The concept of Domicile is not defined in the Income Tax Act in spite specific reference to it and therefore again one needs to refer to the Law in England and the British Courts.

There are 3 types of domicile:

  • Domicile of origin: it means like the nationality or the place of birth. The domicile of origin is particular because it’s a concept not mentioned in the Law. To acquire this status the place of birth and the domicile of the father operate.
  • Domicile of choice: it’s a deliberate decision and the most difficult status to acquire. If someone wants to obtain the domicile status, he has to prove his ties with the country (for example: have a family, purchase a house…), and his intention to stay indefinitely in the country. It may take years to obtain the domicile status in order to show that one has a strong connection with the country to state that he has acquired a new domicile
  • Domicile by operation of the law: it is imposed by law, by the family link (for example: children and wife).

British Case Law has established that a person must always have a domicile and that conversely he may have one domicile at same point in time. Every person acquires the domicile of his father at birth. When either the child’s father is dead or the child is illegitimate, the child acquires the domicile of the mother[2]. Children of unknown parents acquire the domicile of where they are found. A wife acquires the domicile of the husband.

This brings to question various other matters. If one takes the example of  the children found in the Maltese waters, these should be considered as Domiciled in Malta and they cannot acquire citizenship as they were not born in Malta and their parents are unknown.
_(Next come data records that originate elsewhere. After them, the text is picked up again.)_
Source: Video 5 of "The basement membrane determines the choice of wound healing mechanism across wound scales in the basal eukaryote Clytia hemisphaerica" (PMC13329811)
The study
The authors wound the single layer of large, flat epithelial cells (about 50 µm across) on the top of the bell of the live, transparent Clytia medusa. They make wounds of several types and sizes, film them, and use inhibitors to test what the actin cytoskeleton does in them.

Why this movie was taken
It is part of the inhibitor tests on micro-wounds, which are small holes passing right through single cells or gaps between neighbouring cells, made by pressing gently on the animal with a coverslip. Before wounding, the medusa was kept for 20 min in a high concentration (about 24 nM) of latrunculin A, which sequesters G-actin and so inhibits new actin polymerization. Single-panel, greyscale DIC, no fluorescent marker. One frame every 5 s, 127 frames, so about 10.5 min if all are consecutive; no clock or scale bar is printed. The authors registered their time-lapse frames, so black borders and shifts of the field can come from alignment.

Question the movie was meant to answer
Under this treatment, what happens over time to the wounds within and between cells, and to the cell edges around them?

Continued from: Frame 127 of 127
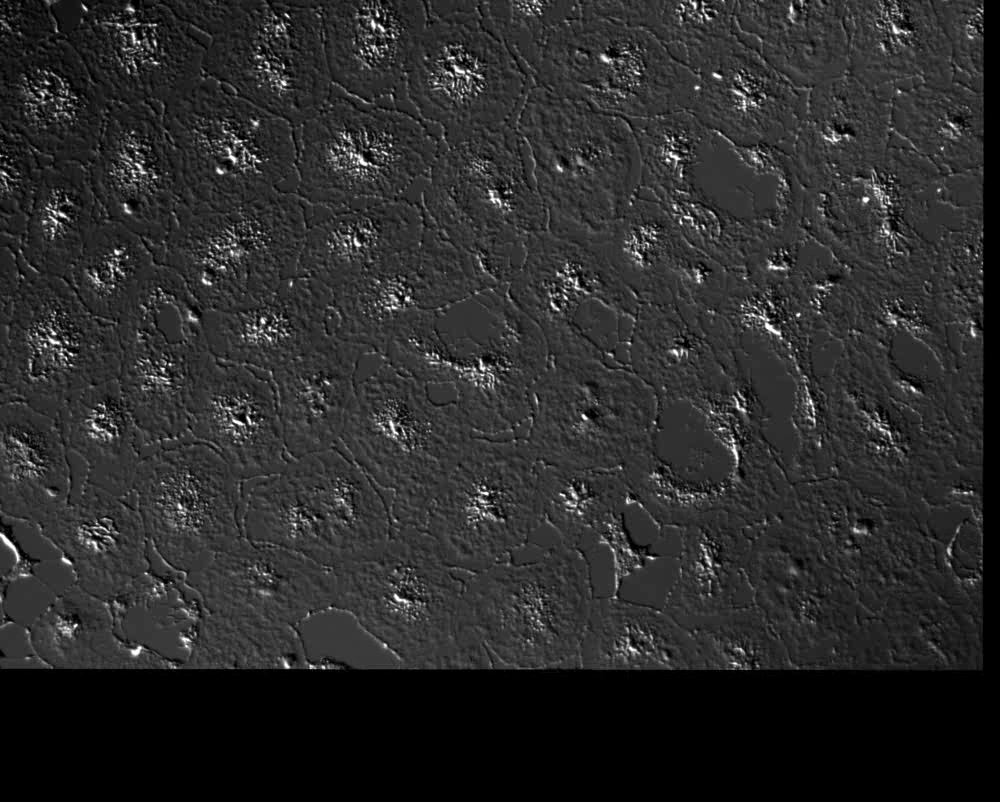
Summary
The Clytia bell epithelium is a sheet of thin, flat cells on a basement membrane over mesoglea. Untreated cells crawl across gaps with lamellipodia and then contract actomyosin cables (PMC5735930). Under high latrunculin A, which sequesters G-actin, both are missing: from 0 to 10.5 min no lamellipodium and no even, ring-like narrowing is visible at any wound. The large granule-ringed hole, the elongated wound and the gaps around the remnants stay open, although the crescent gap is increasingly cropped by the image border.

The sheet is not wholly static. Rims of perforated cells deform from about 2 min. The upper oval wound turns kidney-shaped and its clear floor grows by about a third, mostly before 7 min, partly because debris leaves it. The elongated wound grows by roughly an eighth, and another oval wound loses about a quarter as its granular rim settles inward. At about 7 to 8 min a corner between cells opens sharply, and a pocket extends beside the smaller round hole. Other smooth patches narrow, so the smooth area of the sheet as a whole hardly changes. Focus may account for part of the sharpening of borders.

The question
Wounds within and between cells fail to close for 10.5 min. Companion movies make this a real failure: untreated micro-wounds mostly close in about 2 min, blebbistatin-treated ones close by lamellipodia, and cytochalasin B or low latrunculin A ones close by ring contraction without lamellipodia. Either mechanism can suffice, so failure here suggests that both are lost at the high dose. Cell edges do not advance. Most hold their position, while some thin margins and rims slowly lose ground, and there is no sheet-wide tearing. Drug washout and a vehicle control would separate the block from general toxicity.

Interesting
First, a corner gap and a pocket open at cell contacts away from the gaps around the remnants, but other patches narrow. Intact contacts may need continuous actin turnover; in MDCK cells, blocking Arp2/3 leaves spaces between neighbours (PMC10173786). I am moderately sure of these sites, less sure that it is general. Membrane and junction labels with z-stacks, in treated unwounded animals, would test it.

Second, coarse granules are gathered around nearly every nucleus from the first frame, much more than in the untreated, blebbistatin or cytochalasin B movies. Loss of the cortical network might let cytoplasm collapse toward the nucleus and leave the margins thin. In at least one intact cell the granules then shrink to a few clumps. My confidence is low, since animals and optics differ. Granule tracking before and after adding the drug, with and without nocodazole, would test it.

Third, cells with large holes persist for the whole movie with granular rims, without visible collapse. Their membrane may have resealed around the hole independently of actin assembly. The persistence is clear, but resealing and survival are guesses. A membrane-impermeant dye, calcium imaging and later drug washout would show whether these cells are sealed and can recover.

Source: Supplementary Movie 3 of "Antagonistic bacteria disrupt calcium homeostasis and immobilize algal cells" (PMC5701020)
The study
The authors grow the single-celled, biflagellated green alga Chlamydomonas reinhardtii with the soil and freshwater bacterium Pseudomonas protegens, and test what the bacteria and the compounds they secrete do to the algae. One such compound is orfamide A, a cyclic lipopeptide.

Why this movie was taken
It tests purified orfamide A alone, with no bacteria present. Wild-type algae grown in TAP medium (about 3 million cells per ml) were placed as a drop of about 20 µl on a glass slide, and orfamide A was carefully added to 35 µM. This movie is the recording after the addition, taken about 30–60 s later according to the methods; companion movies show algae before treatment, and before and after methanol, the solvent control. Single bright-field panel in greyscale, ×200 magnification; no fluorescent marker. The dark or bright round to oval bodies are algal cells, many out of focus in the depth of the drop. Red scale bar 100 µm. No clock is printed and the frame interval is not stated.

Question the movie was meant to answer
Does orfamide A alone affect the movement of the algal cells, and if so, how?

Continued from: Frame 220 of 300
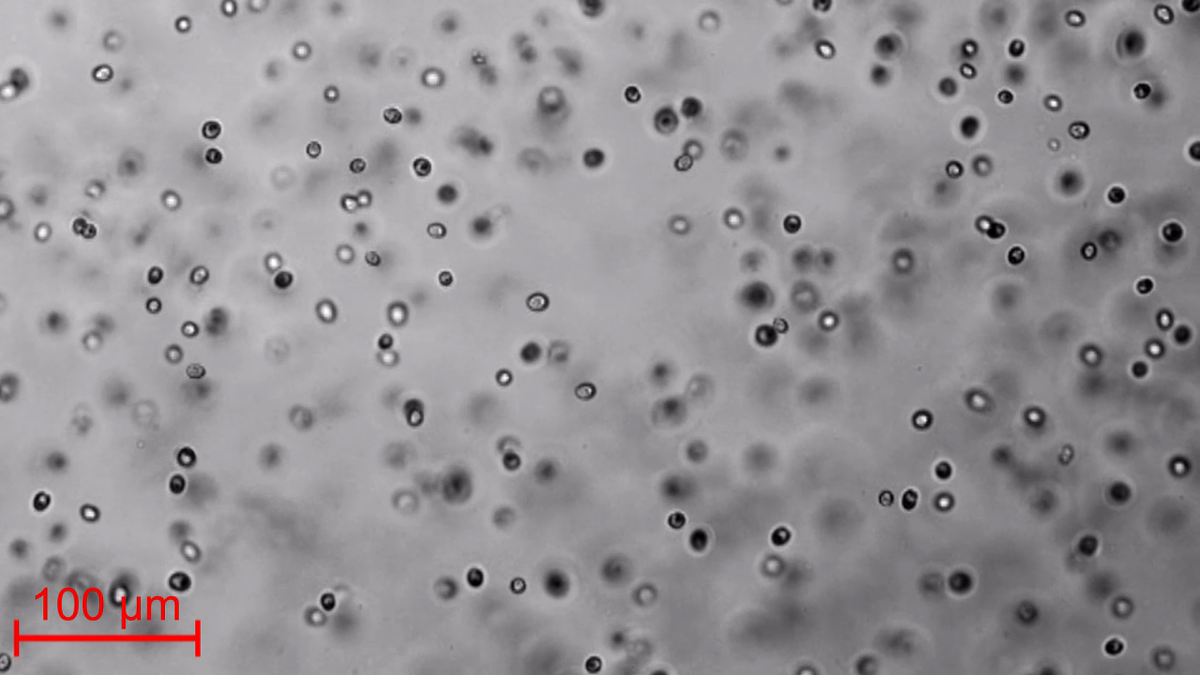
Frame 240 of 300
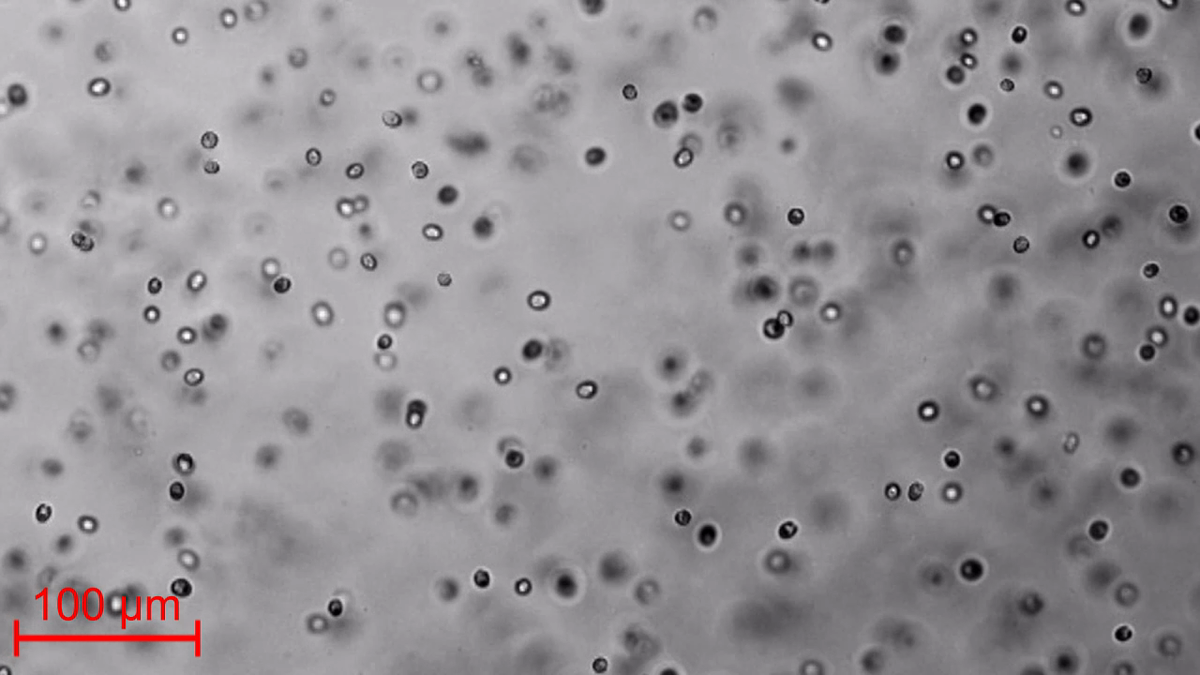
The algae are still carried rather than swimming, and their shared motion now looks mostly like a slow swirl. Cells along one side descend, those along the lower margin move toward the other side, and cells there climb. Central cells scarcely move, and cells near the top shift only slightly. No cell moves more than about 10 µm or darts or turns on its own. The outward stretch seen earlier has become weak, leaving rotation as the clearer component.

Depth adds a smaller difference. In several places, dark-looking cells shift a few micrometres in one common direction relative to bright-centred neighbours, opening one overlapping pair, as sliding fluid layers would do to inert cells. A tightly apposed pair instead sharpens and travels as a unit, consistent with attached sisters.

Many dark cells gain detail without bursting, continuing the focal shift. Orfamide A's motility block persists without visible recovery; flagellar paralysis and shedding remain indistinguishable.

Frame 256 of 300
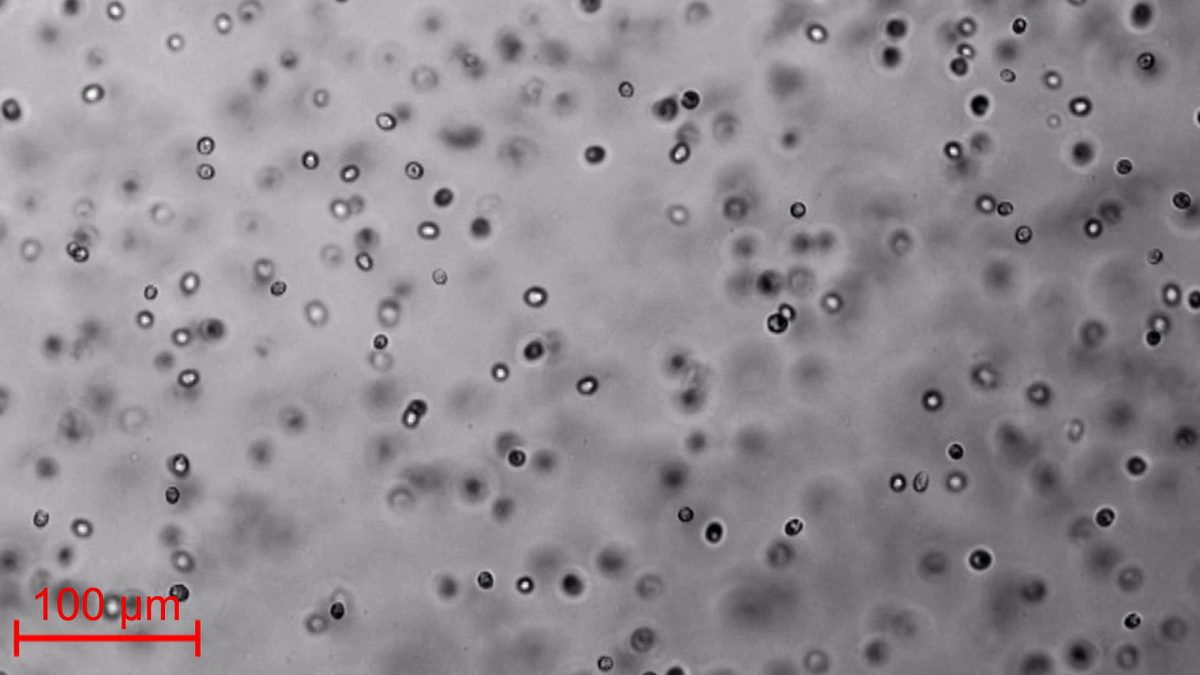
The algae still generate no visible thrust and stay caught in the slow swirl. Cells on one side climb by about 6–8 µm, many near the top shift about 3–4 µm back toward the other side, and cells there drift outward by about 3 µm, most of them also sinking slightly down the field. Cells along the lower margin cross only weakly, and central cells scarcely move. No cell travels more than about 10 µm or darts, turns back or leaves its neighbours' path, so fluid circulation remains a better explanation than weak individual swimming.

On the climbing side, an oval cell comes to look slimmer and more tilted while keeping its spacing from a rounder neighbour. Shear could roll an inert, non-spherical cell this way, although changing focus may contribute. Two overlapping pairs open slightly as their dark and bright-centred members part, again consistent with layers moving differently.

Dark cells keep gaining detail without visible bursting. Orfamide A's block persists without recovery; stalled and shed flagella remain indistinguishable.

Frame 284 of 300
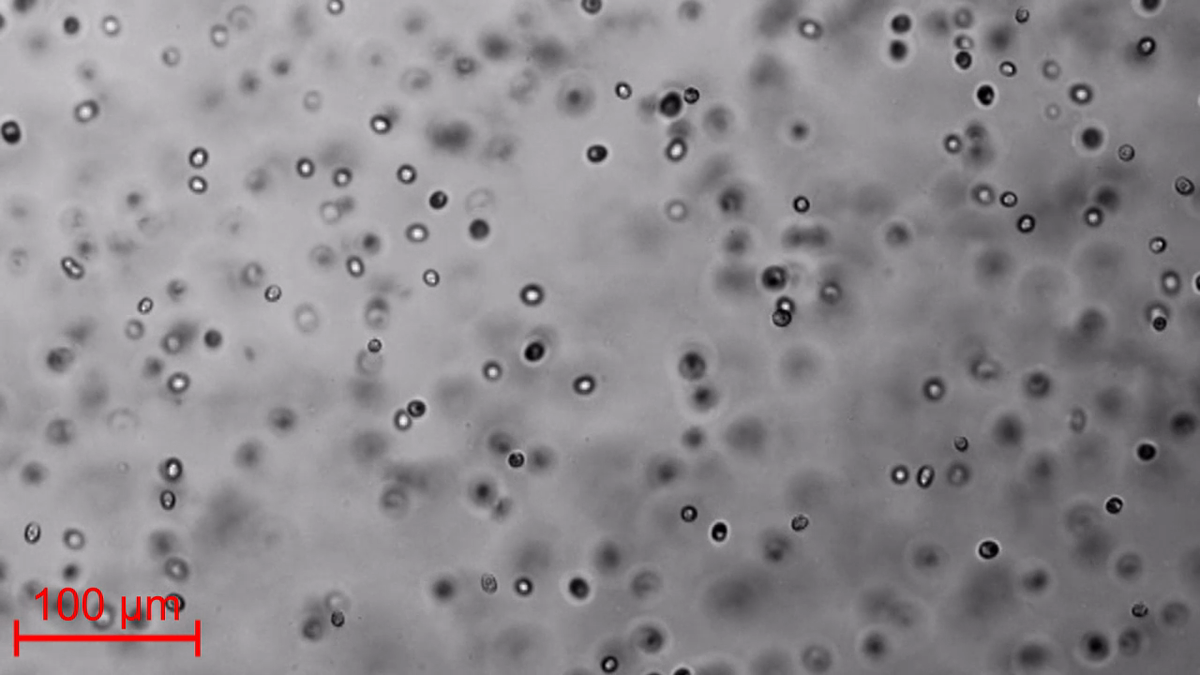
The algae still show no self-propulsion. The slow circulation continues to carry them, fastest at the edges: cells on the descending side shift up to about 12 µm and those on the climbing side about 8–9 µm, while central cells scarcely move. Two neighbours on the descending side travel about 8 µm with their spacing almost unchanged, as passengers in fluid would.

Depth again separates cells. One overlapping pair opens as its bright-centred member slides about 5 µm away from a nearly stationary dark one. Near the centre, two blurred cells move together by about 7–8 µm against nearby cells creeping the opposite way, and one comes to overlap a paler body. Their shared, gradual path fits another fluid layer better than swimming. A tightly apposed doublet drifts as a unit while sharpening, consistent with attached sisters.

More dark cells gain detail without visible bursting. Nothing indicates recovery from orfamide A, though whether the flagella are stalled or shed remains unresolved.

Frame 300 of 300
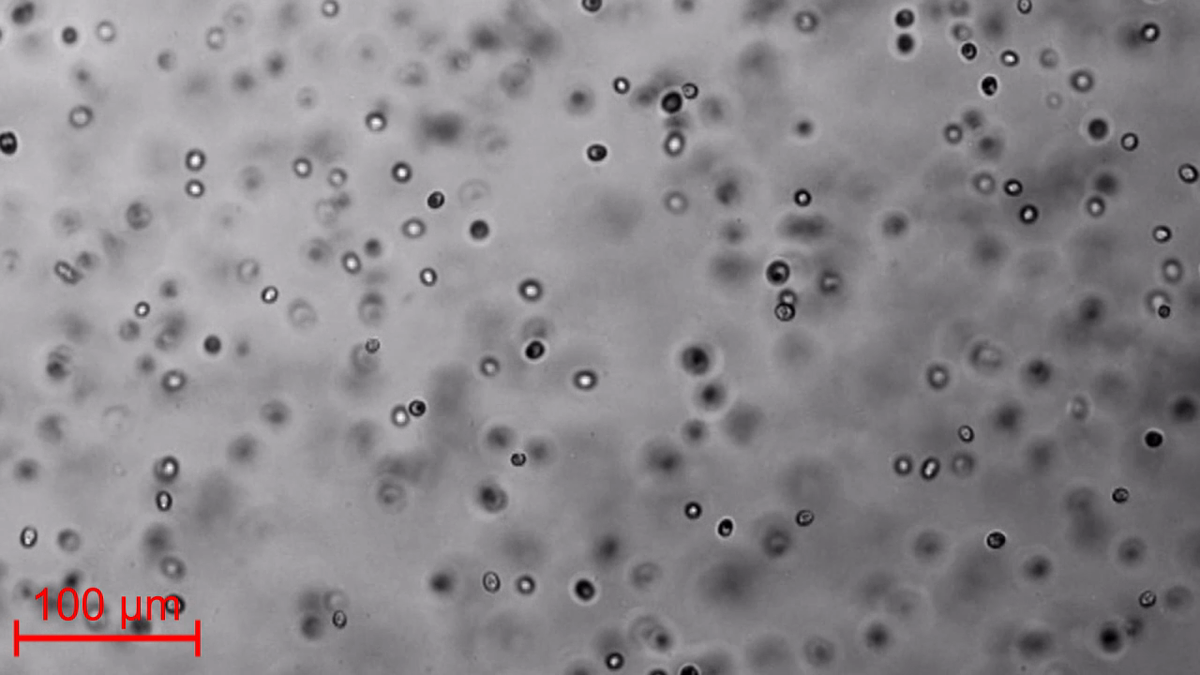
The algae end the recording as they began it, carried by fluid with no visible thrust or recovery. Cells on one side climb about 6–8 µm, while those on the opposite side mostly drift outward by about 3 µm, with no shared descent, and central cells creep about 2–3 µm the same way as the climbing side. Because cells at several depths are carried along, most are suspended rather than held to the glass, so sticking by their flagella is a poor explanation for the lost swimming.

One overlapping pair opens by 2–3 µm as its bright-centred member outpaces its neighbour. That neighbour and a nearby dark cell gain internal detail, consistent with the ongoing focal shift; bodies stay whole, without visible bursting.

The companion movies supply the contrast. Before orfamide A, most cells jump several micrometres between successive frames in directions unrelated to their neighbours', and after methanol they also keep changing place from frame to frame. Here cells shift about 0.3 µm per frame on average, mostly alongside their neighbours. The frame intervals are not stated, but the loss of independent headings does not depend on them. Orfamide A alone, without bacteria, is therefore enough to immobilise the algae. It probably acts through calcium disturbance that sheds the flagella: in other work it raises cytosolic calcium and deflagellates Chlamydomonas (PMC11009677). Counting flagella on the cells filmed here would test that.

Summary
Chlamydomonas normally swims by beating two anterior flagella, driven by dynein and ATP and tuned by calcium, at roughly 100 µm per second in other work. Here, algae exposed to orfamide A for about 30–60 s show no visible propulsion. The movie prints no clock, so times are frame numbers. From frames 1 to 17, focused cells typically shift by about 7 µm, and neighbours move together. Through frame 143 they drift smoothly in a slow flow that turns and stretches, with one side descending and the other climbing, and with headings that also depend on depth. Refocusing in two steps between about frames 137 and 149 brings other cells into view, and these do not dart or turn either. The turning nearly stops through frame 188, then returns, and by frames 220–284 it dominates as a slow swirl. Fluid therefore carries passive bodies. Slow focal changes probably reflect settling or focus drift. Most bodies stay whole, none visibly bursts, and none recovers. Orfamide A probably disables flagella through calcium disturbance, which this movie cannot show.

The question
Yes, orfamide A alone immobilises the algae: they lose active swimming and only drift. Frames 1–17 show the immobility already established, frames 137–164 show it in cells newly brought into focus, and frames 220–284 show cells carried by a shared swirl without recovery. The companion movies support the cause: before treatment, cells move in directions unrelated to their neighbours', and after methanol they still change place from frame to frame, so neither the handling nor the solvent explains the stop. No bacteria were present, so none are needed. The onset was not recorded, no speed can be measured without the frame interval, and the flagella are unresolved, so this movie cannot separate paralysis from shedding. Other work favours shedding: orfamide A acts within about a minute, raises cytosolic calcium and deflagellates Chlamydomonas (PMC11009677).

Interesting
First, no followed cell escapes the block, despite probable differences in age and cell-cycle stage. The dose may saturate a target common to all cells. I am fairly confident of the uniformity, less so of its cause. Tracking single cells across a dose series, filmed from the moment of addition, would show whether cells stop together or at different thresholds.

Second, cell bodies outlast motility: outlines remain whole through frame 300. This suggests selective disruption rather than rapid lysis, though membranes could leak. Confidence is moderate. Dye exclusion, a calcium reporter, flagellar counts, and washout with regrowth, which takes about 1.5 h after shedding (PMC11169674), would separate calcium-triggered shedding, paralysis and death.

Third, some tightly apposed doublets travel as units, one of them through most of the movie while its axis tilts, whereas other apparent pairs slide apart as overlapping cells at different depths. The persistent pairs could be unseparated sisters or newly adhering cells. Confidence is low to moderate. Counting doublets before and after treatment, with mother-wall staining and synchronised cultures, would distinguish these.

What is the status of these persons in terms of law?  They will be considered Domiciled and Resident in Malta so they will be required to pay tax on their worldwide income whether remitted to Malta or not. Are they required to be fully treated as Maltese when it comes to charge tax  yet do not have a citizenship?  One may argue that these will become residents of Malta but not citizens. Although its beyond the scope of this analysis one does put to question whether such a system is considered as fair and just . It would be also interesting to understand how the Government of Malta will deal with this situation as every person is entitled to have a Home Country.